* WHAT IS EXPECTED
Within the data below, find the string "Video" and return each line where it occurs.
::: DATA PROVIDED :::
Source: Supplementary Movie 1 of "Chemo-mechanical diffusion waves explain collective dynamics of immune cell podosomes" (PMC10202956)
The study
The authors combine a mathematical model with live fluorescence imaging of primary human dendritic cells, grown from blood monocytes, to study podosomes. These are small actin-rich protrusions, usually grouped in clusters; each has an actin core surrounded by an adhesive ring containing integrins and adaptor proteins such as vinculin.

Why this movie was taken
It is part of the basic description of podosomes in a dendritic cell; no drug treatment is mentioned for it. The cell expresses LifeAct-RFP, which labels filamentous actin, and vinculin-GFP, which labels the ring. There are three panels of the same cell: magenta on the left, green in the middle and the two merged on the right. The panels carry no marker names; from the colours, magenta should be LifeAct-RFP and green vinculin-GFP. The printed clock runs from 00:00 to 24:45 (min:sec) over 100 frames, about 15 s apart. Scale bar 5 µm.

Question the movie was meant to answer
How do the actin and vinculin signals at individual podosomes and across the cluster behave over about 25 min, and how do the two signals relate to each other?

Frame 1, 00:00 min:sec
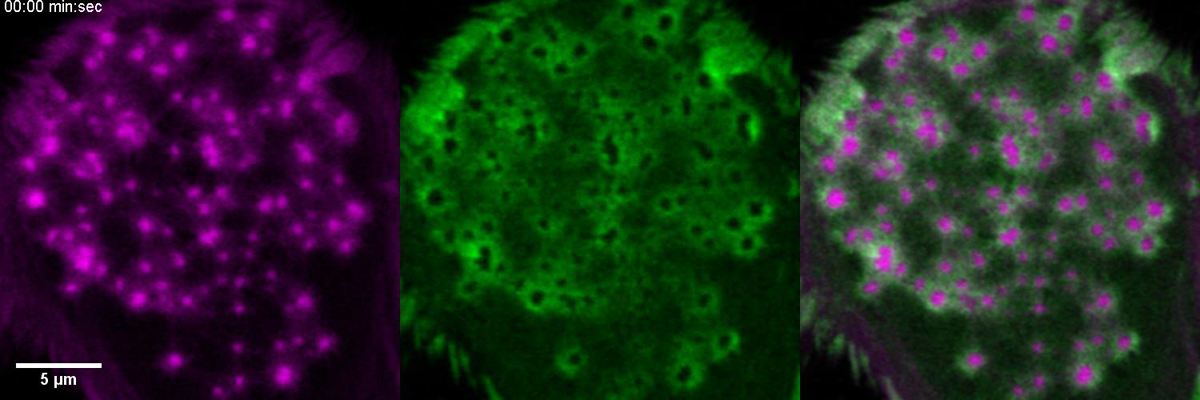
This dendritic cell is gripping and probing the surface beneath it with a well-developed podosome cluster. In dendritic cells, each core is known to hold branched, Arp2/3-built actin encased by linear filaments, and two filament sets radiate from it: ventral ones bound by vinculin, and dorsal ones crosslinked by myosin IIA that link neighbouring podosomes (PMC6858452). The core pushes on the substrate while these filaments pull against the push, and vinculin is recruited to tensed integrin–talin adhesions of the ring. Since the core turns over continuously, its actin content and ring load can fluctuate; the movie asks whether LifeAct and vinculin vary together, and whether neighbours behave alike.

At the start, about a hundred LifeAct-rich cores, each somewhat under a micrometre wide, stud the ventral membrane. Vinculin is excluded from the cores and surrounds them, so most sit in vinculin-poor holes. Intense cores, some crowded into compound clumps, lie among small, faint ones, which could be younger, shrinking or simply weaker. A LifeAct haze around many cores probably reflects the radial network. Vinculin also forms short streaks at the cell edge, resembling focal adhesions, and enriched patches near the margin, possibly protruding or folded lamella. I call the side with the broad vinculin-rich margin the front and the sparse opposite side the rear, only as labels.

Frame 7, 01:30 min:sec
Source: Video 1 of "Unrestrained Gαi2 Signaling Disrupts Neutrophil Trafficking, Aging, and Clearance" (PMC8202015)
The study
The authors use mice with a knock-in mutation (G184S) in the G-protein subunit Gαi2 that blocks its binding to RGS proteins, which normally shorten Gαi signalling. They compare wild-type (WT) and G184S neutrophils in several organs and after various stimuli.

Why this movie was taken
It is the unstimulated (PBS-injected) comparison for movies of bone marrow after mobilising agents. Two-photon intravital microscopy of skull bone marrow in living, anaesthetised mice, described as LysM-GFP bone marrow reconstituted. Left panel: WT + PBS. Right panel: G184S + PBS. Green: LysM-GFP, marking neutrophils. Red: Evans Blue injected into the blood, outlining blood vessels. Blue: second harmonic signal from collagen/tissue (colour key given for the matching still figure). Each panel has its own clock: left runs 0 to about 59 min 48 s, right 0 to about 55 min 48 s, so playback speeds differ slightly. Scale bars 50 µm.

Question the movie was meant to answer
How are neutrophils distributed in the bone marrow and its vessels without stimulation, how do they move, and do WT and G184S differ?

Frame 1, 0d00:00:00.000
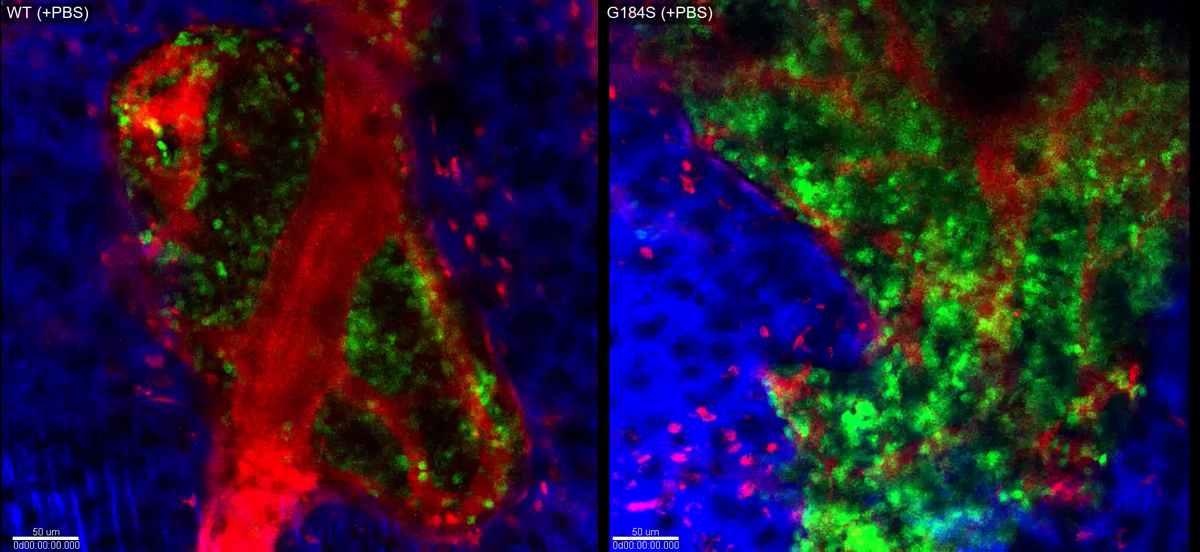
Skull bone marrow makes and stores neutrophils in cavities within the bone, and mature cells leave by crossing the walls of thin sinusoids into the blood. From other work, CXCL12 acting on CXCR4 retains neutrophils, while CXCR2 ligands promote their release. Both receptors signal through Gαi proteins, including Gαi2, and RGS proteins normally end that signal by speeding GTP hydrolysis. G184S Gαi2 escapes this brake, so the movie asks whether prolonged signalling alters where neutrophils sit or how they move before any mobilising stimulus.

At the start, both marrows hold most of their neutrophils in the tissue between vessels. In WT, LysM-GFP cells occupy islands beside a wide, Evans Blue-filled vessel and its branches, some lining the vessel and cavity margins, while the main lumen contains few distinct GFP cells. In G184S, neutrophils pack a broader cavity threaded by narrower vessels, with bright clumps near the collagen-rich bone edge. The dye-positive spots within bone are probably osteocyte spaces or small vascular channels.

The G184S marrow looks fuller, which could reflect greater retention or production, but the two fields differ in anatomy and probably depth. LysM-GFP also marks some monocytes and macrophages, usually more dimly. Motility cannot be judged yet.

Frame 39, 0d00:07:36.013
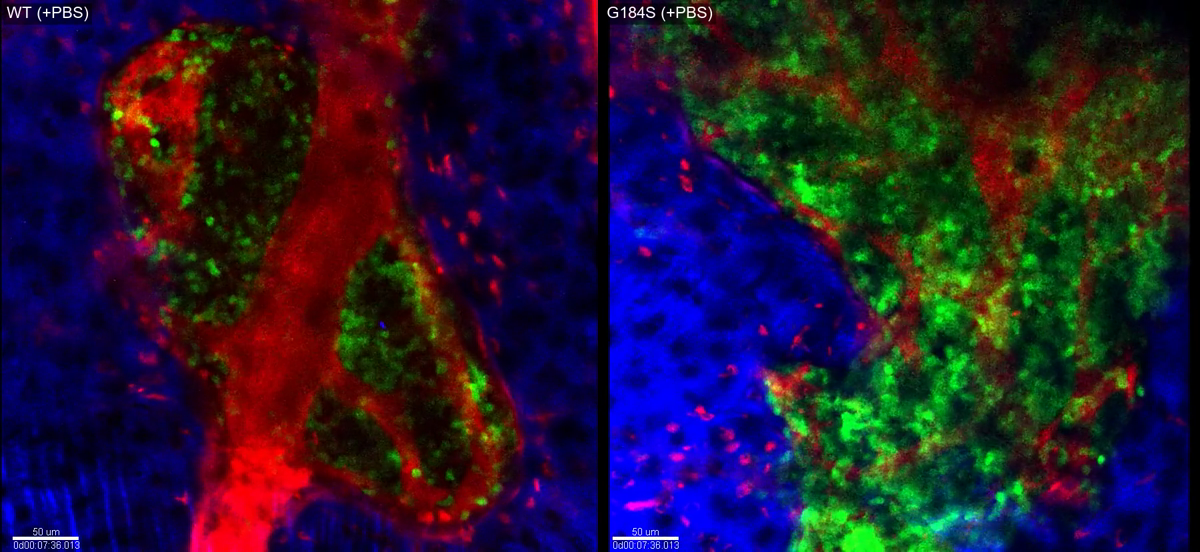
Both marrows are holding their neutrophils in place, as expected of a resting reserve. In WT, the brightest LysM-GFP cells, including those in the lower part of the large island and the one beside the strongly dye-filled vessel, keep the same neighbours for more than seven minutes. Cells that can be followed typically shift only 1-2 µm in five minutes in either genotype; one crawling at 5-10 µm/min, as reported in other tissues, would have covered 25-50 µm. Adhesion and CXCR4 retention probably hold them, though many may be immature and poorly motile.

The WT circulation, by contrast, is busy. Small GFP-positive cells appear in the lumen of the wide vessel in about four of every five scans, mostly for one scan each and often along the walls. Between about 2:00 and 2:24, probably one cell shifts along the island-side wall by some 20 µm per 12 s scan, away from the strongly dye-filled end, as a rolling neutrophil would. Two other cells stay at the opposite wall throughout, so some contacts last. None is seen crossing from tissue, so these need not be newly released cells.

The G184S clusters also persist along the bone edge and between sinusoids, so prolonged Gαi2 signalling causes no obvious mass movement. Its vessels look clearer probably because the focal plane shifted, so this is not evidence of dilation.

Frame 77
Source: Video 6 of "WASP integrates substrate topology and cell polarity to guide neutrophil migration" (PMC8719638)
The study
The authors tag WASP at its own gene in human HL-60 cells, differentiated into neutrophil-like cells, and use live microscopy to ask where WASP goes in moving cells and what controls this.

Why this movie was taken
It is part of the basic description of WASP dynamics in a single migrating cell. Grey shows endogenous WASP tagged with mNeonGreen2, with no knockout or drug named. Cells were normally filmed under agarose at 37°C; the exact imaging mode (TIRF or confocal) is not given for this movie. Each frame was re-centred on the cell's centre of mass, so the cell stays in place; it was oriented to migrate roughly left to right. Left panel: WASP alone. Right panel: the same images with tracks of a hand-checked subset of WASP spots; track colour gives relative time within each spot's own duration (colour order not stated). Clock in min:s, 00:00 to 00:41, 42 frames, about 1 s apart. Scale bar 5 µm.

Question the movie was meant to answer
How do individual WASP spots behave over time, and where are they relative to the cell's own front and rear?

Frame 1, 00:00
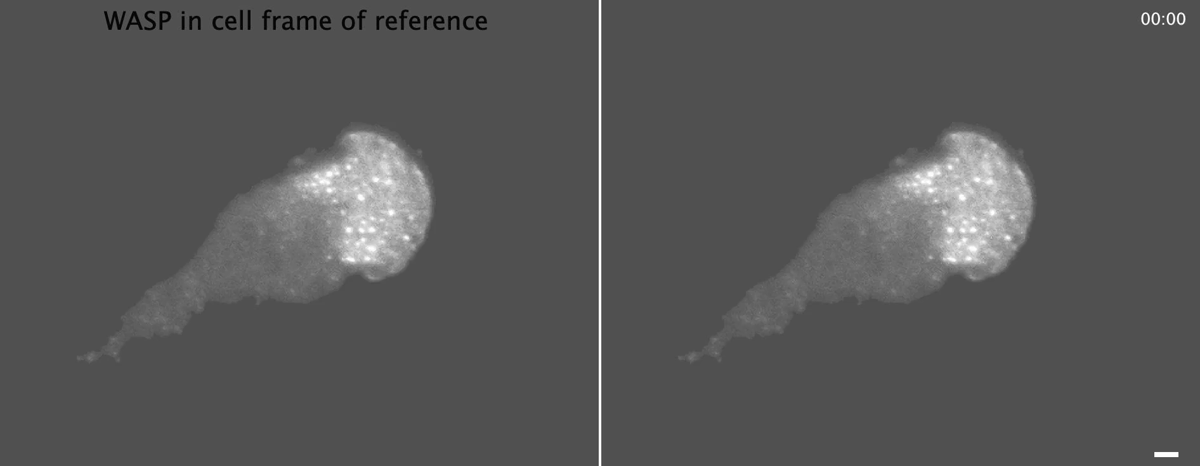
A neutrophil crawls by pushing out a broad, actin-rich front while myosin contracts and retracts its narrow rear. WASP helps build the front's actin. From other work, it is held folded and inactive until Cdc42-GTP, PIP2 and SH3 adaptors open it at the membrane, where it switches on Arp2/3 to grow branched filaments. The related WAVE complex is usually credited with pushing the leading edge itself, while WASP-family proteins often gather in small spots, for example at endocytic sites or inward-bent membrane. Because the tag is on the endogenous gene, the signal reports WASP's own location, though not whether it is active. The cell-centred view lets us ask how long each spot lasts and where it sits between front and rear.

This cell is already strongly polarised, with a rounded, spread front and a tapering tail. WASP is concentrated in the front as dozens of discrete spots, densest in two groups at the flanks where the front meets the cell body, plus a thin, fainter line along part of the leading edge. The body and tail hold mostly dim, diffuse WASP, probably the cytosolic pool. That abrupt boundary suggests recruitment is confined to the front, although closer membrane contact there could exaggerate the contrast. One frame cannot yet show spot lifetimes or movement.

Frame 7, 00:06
:::
* ANSWER TO THIS EXERCISE
Source: Video 1 of "Unrestrained Gαi2 Signaling Disrupts Neutrophil Trafficking, Aging, and Clearance" (PMC8202015)
Source: Video 6 of "WASP integrates substrate topology and cell polarity to guide neutrophil migration" (PMC8719638)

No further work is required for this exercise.